Been There, Done That, Got Loads of Free T-Shirts

Linux.conf.au was pretty cool – there were OLPCs to play with, faces put with names (and nicks), an awesome Open Day full of shiny demos, and a luncheon pilgrimage to the Red Hat Noodle Bar.

I gave a talk about superswitcher at the GNOME miniconf. It wasn’t the sexiest topic, and I was a little nervous (I haven’t really done a lot of presenting before), but I don’t think it sucked. It was a better experience than one I had a few years ago, when it was really cold, and my hands were stiff and frozen just before I had to get up on stage, so I thought to run some warm water over my hands, only to turn the tap on far too fast, and the splash gave me a nice big wet patch right over my groin :-). Unfortunately, the video appears to be lost. There are OGGs of Davyd’s introduction and t-shirt handing out (trust me, it’s not that interesting) beforehand, and the Avahi talk afterwards, but not the one of me. So much for my 15 minutes of fame, but really, there wasn’t a lot to it (if you want to find out what superswitcher does, just download and try it). At least Davyd took a photo.

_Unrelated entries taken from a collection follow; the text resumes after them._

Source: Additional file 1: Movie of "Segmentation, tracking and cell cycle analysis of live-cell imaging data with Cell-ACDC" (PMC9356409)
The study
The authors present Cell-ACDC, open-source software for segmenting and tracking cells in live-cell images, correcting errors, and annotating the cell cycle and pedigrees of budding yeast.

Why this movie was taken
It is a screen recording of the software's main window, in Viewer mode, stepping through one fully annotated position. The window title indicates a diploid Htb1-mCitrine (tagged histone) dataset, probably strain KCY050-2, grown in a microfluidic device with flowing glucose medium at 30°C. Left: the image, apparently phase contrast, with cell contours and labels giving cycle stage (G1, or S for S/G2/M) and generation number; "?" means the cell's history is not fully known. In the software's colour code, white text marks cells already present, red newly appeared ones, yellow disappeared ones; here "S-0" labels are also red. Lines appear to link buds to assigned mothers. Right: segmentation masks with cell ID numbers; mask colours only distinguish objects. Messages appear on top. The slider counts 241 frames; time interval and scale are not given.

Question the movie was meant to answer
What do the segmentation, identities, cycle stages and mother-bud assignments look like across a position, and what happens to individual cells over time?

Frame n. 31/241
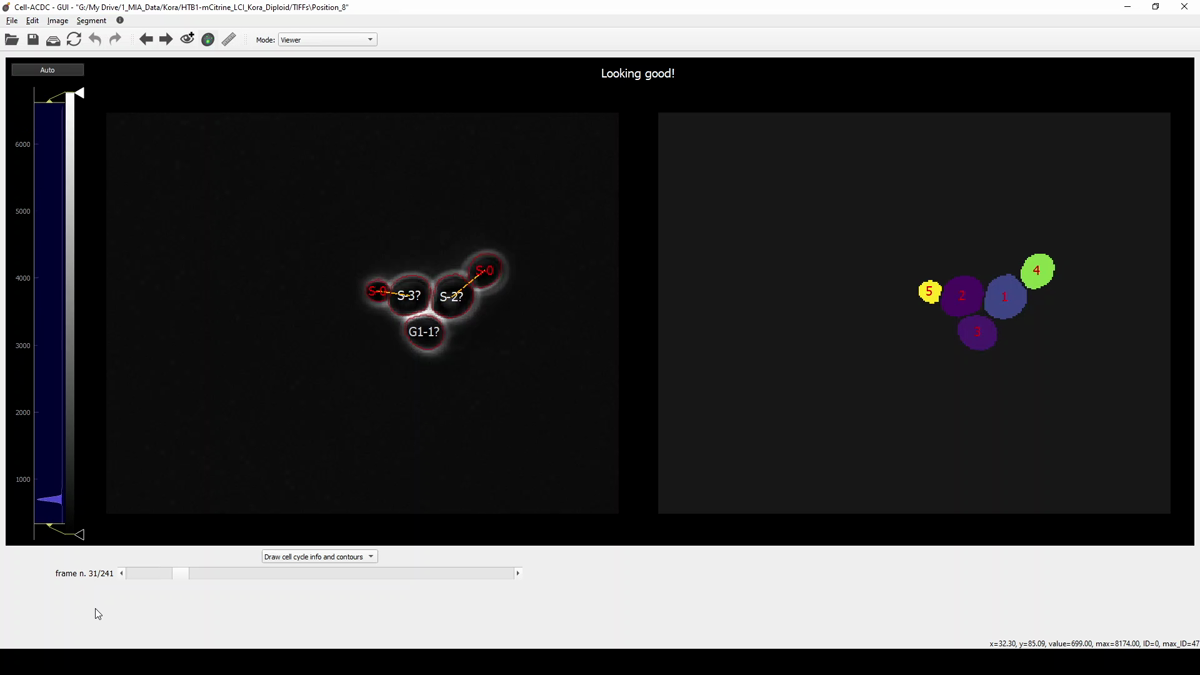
This is a small colony of diploid budding yeast growing in flowing glucose medium. Each cell grows in G1 until, at Start, G1 cyclin–Cdk activity commits it to DNA replication and budding. Polarised secretion then sends most new growth into the bud, which receives a nucleus in mitosis and separates after cytokinesis. In other work, daughters are born smaller and usually spend longer in G1 than their mothers. The movie will test whether these asynchronous cycles and the pedigree can be followed cell by cell.

At frame 31 the colony holds three cells and two attached buds, already out of step. Cell 1 carries a large bud (4), so it is well past Start, whereas cell 2's much smaller bud (5) suggests that it budded more recently. Cell 3 is unbudded and annotated G1. It is somewhat smaller than its neighbours and labelled generation 1, consistent with a first-cycle daughter; because it touches both 1 and 2, its parent is not evident here, and the question marks show that these histories are incomplete. Both buds are generation 0, still counted within their mothers' cycles. The Htb1-mCitrine nuclei are not displayed, so bud size alone cannot separate S, G2 and mitosis.

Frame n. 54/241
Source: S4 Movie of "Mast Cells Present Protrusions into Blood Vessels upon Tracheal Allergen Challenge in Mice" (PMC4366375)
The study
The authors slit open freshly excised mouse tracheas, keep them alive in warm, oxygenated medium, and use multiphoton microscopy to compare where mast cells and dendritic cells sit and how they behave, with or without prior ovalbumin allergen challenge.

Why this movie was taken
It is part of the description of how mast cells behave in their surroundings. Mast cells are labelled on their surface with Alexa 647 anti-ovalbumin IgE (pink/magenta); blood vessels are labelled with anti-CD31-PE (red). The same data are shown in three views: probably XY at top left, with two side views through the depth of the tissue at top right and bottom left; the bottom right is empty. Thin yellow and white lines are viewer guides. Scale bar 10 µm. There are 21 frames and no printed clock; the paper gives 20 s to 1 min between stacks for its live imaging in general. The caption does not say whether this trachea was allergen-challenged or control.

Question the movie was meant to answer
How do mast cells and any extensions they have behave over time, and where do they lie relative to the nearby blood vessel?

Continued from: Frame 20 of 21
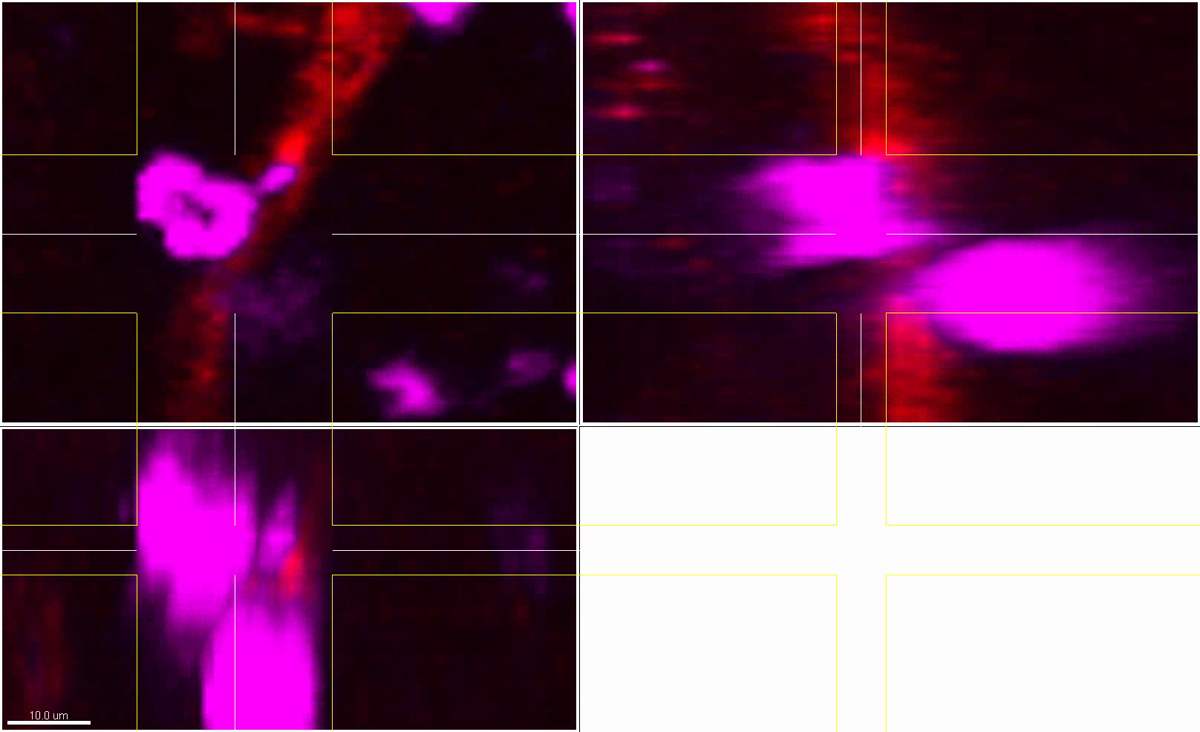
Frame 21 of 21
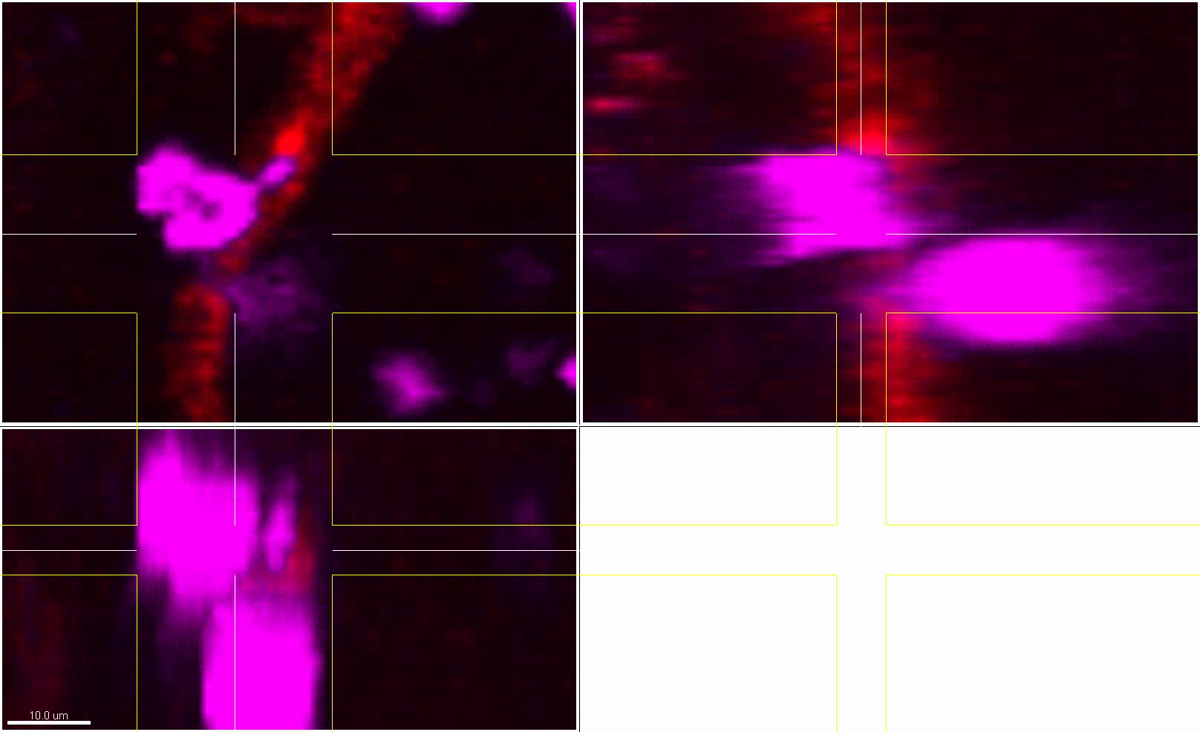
The mast cell ends the movie still anchored to the microvessel, with its short process still joined to the body and reaching over the endothelium. Cell, vessel and neighbours shift sideways together by about 1 µm and in depth by a similar amount, so the tissue is carrying them again. A notch in the margin away from the vessel, shallow in earlier frames, now cuts about 2 µm into the body and the unlabelled interior breaks into smaller gaps. The notch may be local infolding of the surface, but at this slightly different level neither change is clear evidence of further reshaping.

CD31 becomes slightly stronger and wider along the lower vessel in the section, as the depth shift brings the section nearer its middle. The recovery is small beside the long decline, and the side views keep dimming, so bleaching remains the main explanation for the weak label, with plane change adding short-term swings; constriction is not needed.

The process looks slimmer, and in side view faint CD31 lies mainly along one side of its tip, which may only reflect how little label is left. Overall, the movie supports a sessile perivascular cell maintaining a vessel-directed extension, with at most small surface changes. Close association with the wall is clear; neither indentation nor entry into the lumen is demonstrated.

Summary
Mast cells hold IgE on surface FcεRI, arming them for allergen. Beside vessels they could act on endothelium and perhaps collect circulating IgE, as skin mast cells do by extending processes across the vessel wall [PMC5996070]. Here, a mast cell about 15 µm across stays on a CD31-labelled microvessel for all 21 frames, roughly 7–20 minutes if the paper's general stack interval applies. A second sits at another depth, on the opposite side of the vessel.

In frames 1–11 (about 3–10 minutes), cells and vessel shift together by a few micrometres, mostly back and forth in depth between two levels, so the tissue moves and the cells do not crawl. An IgE-positive patch over the vessel is linked to the body by a weak, narrow bridge from the start, easier to see once CD31 thins. This process, about 5 µm long, persists to the end while the body changes shape: a pointed corner blunts by frame 8, a lobe of about 2–2.5 µm appears at frame 14 and is withdrawn by frame 17, and a shallow notch away from the vessel deepens by frame 21. The body keeps its IgE-positive outline, with no visible sign of degranulation. CD31 falls steadily to about a third of its starting signal in the side views, probably through bleaching; depth shifts add swings within the section.

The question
The movie answers it partly. It clearly shows that this mast cell is sessile for the recorded minutes: frames 1, 11 and 21 place it at the same stretch of vessel once tissue drift is discounted. It also shows a short, vessel-directed process that persists, with its link to the body best seen in frames 11, 12, 14, 20 and 21. Slow migration, or probing faster than the stack interval, could be missed.

The process's exact relation to the vessel is less clear. Frames 7, 11 and 17 place its tip toward one face of the vessel with CD31 beside and beneath it, which fits contact, a groove in the wall or entry. The side views appear to combine about 18 µm of tissue, so CD31 seen next to the tip need not touch it. With depth blur, bright signal and an unresolved lumen, entry is neither shown nor excluded.

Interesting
1. The process lasts through the movie, so it may be an adhesive foot or an IgE-sampling structure rather than a brief probe. Persistence is well supported; function is a guess. Labelling the lumen with dextran and the basement membrane would locate the tip, and intravascular labelled IgE in a live mouse would test uptake.

2. By frames 17 and 21, the strongest CD31 in the section lies next to the process tip while the vessel elsewhere is dim. Endothelium there could be folded or enriched in CD31 at a contact. Confidence is low: the vessel slopes by about 5 µm in depth across the field, so its lower stretch lies farther from the section, and bleaching makes that difference visible. A junction marker such as VE-cadherin, with higher-resolution depth imaging, would distinguish them.

3. The body extends and withdraws a lobe within a few frames while the process stays, suggesting cortical remodelling around a stable anchor. Confidence is moderate for the lobe, because the opposite margin at the same depth hardly moved as it appeared, and low for the later notch and margin changes, given drift and fading label. Drift-corrected volumes with a membrane reporter, with and without actomyosin or integrin inhibitors, would test it; allergen could show whether activation changes it.

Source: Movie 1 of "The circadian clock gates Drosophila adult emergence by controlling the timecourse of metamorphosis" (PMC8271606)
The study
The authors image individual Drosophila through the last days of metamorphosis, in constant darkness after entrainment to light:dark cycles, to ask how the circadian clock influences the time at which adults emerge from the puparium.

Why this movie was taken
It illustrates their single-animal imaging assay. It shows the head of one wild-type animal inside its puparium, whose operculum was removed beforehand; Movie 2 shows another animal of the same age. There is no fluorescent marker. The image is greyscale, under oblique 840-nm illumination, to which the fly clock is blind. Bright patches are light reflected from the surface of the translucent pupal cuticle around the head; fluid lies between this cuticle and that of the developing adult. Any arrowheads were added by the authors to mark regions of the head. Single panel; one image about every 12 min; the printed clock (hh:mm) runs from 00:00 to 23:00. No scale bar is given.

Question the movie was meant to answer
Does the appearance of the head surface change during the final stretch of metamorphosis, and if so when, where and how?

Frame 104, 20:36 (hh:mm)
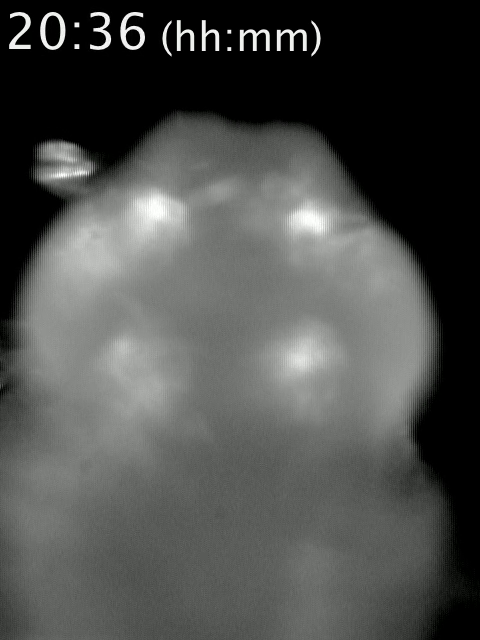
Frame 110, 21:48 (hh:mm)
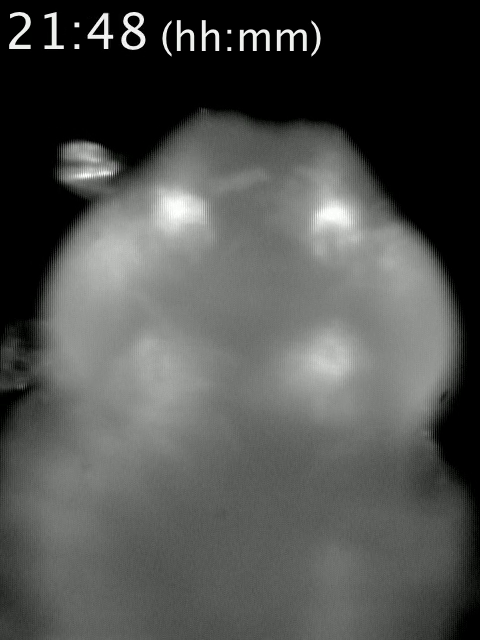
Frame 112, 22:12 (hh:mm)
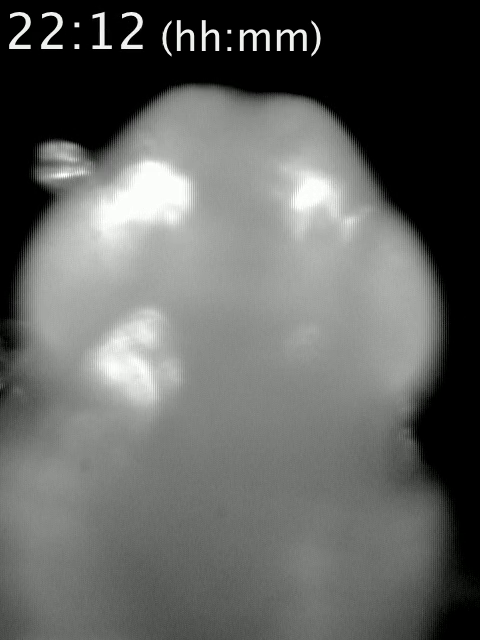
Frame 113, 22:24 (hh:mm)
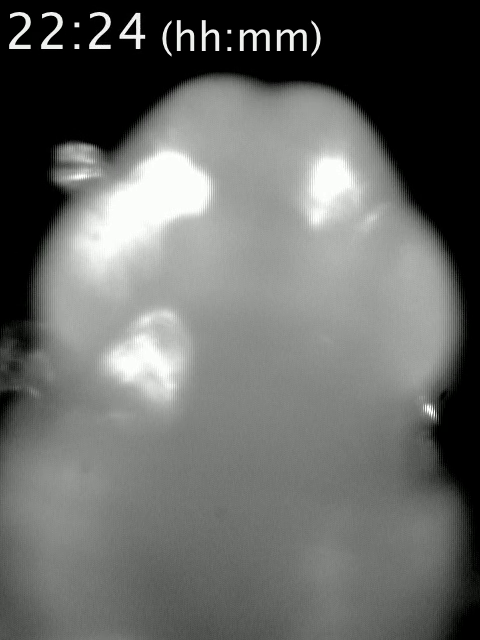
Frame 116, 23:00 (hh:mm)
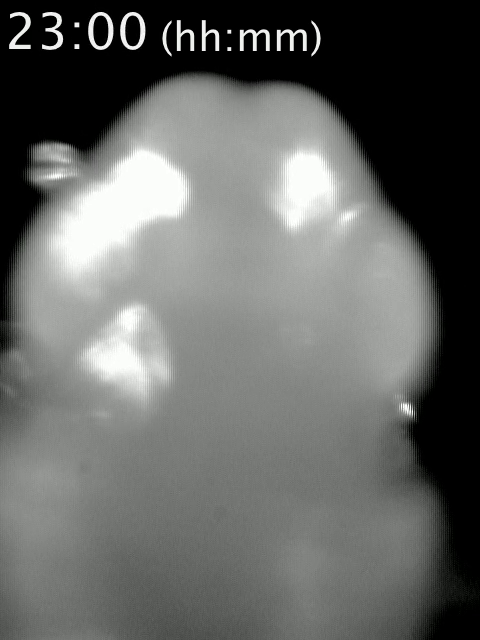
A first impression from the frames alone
The head front advances as a rapid step and then stays forward. Seen: the anterior swellings advance by about 6% and then 3% of head width within about 24 min, change from angular to domed, and hold to 23:00, while head width hardly changes. Established: ptilinum extension precedes eclosion in flies. Inference: haemolymph pressure extends the front and keeps it extended. A plateau rather than repeated retreat suggests sustained pressure or a mechanical latch, although 12-min sampling could hide pumping. As a sharp landmark near the authors' emergence time, it could separate the final trigger from earlier maturation.

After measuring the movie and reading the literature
Fly's forehead swells abruptly before it emerges
In both flies filmed, the forehead pushes forward in quick steps during roughly the last hour before the stated time of emergence while the animal turns brighter; this is most likely the known inflation of the forehead sac that flies use to push out of the puparium.

Late in this movie the front of the fly's head moves forward abruptly. After registration on fixed debris, both swellings and the notch between them advance 27-30 pixels between 22:00 and 22:12, about 7% of head width, and another 10-12 pixels, about 3%, by 22:24. They then vary by about a pixel until the last frame. Apart from a probable registration failure at frames 5-6, no other step in 23 hours exceeds 7 pixels. The outline changes from angular to domed. The neck and back of the eye hardly move, so the extension is mostly at the front. But width at fixed rows near the eyes rises by 11 pixels here and 24 in Movie 2, so some pitch of the head cannot be excluded.

The first reader missed two things. The step follows a slow retreat and then a slow advance of the front over many hours. And the animal brightens at the same time: frons 117 to 155, thorax 90 to 102, while the debris barely changes, so it is not mainly exposure.

The abrupt step occurs in 2 of 2 animals; staying at one position occurs in 1 of 2. In Movie 2 the main step is seen at 28:48, the front holds until 29:24, then advances again with doming at 29:36 and further at 30:00, the stated emergence time. There the brightening comes one frame before the main step, so brightness does not create the apparent motion.

The best explanation is extension of the ptilinum, the sac that flies inflate to open the puparium. The nearest paper I opened states that operculum opening requires this expansion, driven by thoracic muscles, and reports mutants repeatedly inflating the sac. Here the sac is inferred from position, shape and timing. Pressure was not measured, and a latch is untested; Movie 2's renewed advance speaks against a permanent one. With images 12 minutes apart, pumping cannot be tested.

As a landmark, two animals give roughly 50-60 and 70-85 minutes to the authors' approximate emergence times, too few to judge spread. In the passages and legends I read, the authors do not mention the step. Their individual traces show an abrupt rise 1-3 hours before emergence in many flies, but my own roughness measure did not jump at the step, so that link is open.

The event is real in both animals and is known biology. What remains is the order of brightening and extension, resolved in one animal only; filming from the side at a frame per second would test it.

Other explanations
(1) Whole head sliding or pitching forward, about 10%. Against: neck notch and posterior eye contour almost unchanged, displacement graded towards the front. For: upper eye contour and width at fixed rows do shift, and one top view cannot exclude pitch. It may also accompany ptilinum extension.
(2) Only the pupal cuticle lifts off the head (air or fluid between layers), about 3%. For: reflections become large and saturate. Against: the front continues forward in Movie 2.
(3) Brightness or threshold artefact, about 1%. Against: edge taken at half the local head brightness, 40 px displacement, changed outline; in Movie 2 brightness jumps at 28:36 with only 3-6 px of movement.
(4) Stage shift, zoom or splice, about 1%. Against: debris and neck stay fixed after registration; late frames are not duplicates.
Cause of the brightening: air filling of tracheae or air sacs, or air between cuticles, is possible but untested.

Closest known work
Nearest, opened: PMC7225733. It states that operculum opening requires ptilinum expansion by rhythmic contraction of thoracic muscles before eclosion (citing Miyan 1989); in its video, Eh-null mutants rescued in Inka cells repeatedly inflate their ptilina and often appear to start before molting-fluid resorption. Same: forehead expansion shortly before emergence. Different: repeated inflation in fast video, no latency or held position in the passages read. Left as new: only the 12-min description of two steps with a hold, and the brightness change, in two animals.
PMC4940448 (opened): near-infrared tsetse imaging; prominent ptilinum and air pockets around the head before emergence; no step measured.
PMC8271606: source, opened.
PMC9808536 (abstract only): 'G' stage, 3 h before eclosion.
PMC12393706, PMC2942807, PMC10671814, PMC6936260 (opened by keyword): nothing on ptilinum extension found.
Older papers on ptilinum extension and tracheal filling at adult ecdysis were not found in the searchable set; they are leads from memory only.

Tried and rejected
Raw top-edge positions were confounded by frame-to-frame image shifts, so I registered on fixed debris. Rejected: exposure change (debris nearly constant), duplicated late frames, threshold artefact, pure rigid translation of the head. Failed: a local-SD roughness measure showed no jump at the step (3.57 to 3.44 in the main movie; 3.28 to 3.92 and back to 3.5 in Movie 2), so the step could not be tied to the terminal rise in SI Fig. S3. Automatic edges for the last Movie 2 frames were spoilt by the printed clock. Ten searches found no paper measuring a held, stepped extension or its latency.

Anyway, I talked a little bit about the wnck library, and if you want to start playing around with that, then I have some wnck python example programs that are pretty short and simple. Another example I gave is how easy a (Python) D-Bus program can be. Here’s a 4-liner that tickles superswitcher (yeah, you will need a version after 0.4):

#!/usr/bin/env python
import dbus
dbus.SessionBus().get_object('superswitcher.SuperSwitcher',
                            '/superswitcher/SuperSwitcher').TogglePopup()

Finally, Enso was just released, albeit Windows-only and trial-ware (yeah, they gotta eat). From my biased viewpoint, it looks sort of Deskbarish (they mention Python plug-ins!), sort of Superswitcherish (they switch windows by find-as-you-type title search, and they trigger on Caps Lock!), sort of Quicksilverish (Santa is still yet to gift me a BlingBook Pro), sort of Google Desktop Ctrl-Ctrl-ish, surely sort of other things I haven’t seen yet, and heavily influenced by the late Jef Raskin’s The Humane Interface (certainly interesting reading for UI designer wannabes, especially those who want to get away from the “nothing’s changed since the 90s, overlapping windows, files and folders, icons on a desktop” rut). The Flash demos are all very flash :-), although I don’t really see the life-changing-ness of being able to calculate anywhere (maybe I just wasn’t cut out to be an accountant). The “learn as” feature seems nifty at first glance (although if it’s just files or URLs, you could simply just bookmark them in Nautilus or Epiphany and pick them up in the Deskbar).

Update (2007-01-29): Terry didn’t win, by the way, but he still made the news. Apparently he “is a true-blue Australian with a fondness for meat pies, football, cricket, and our easygoing, honest, and relaxed culture”, despite me being unable to remember the last time he ate a meat pie, watched the footy, or the cricket. He is, however, easygoing, honest and relaxed.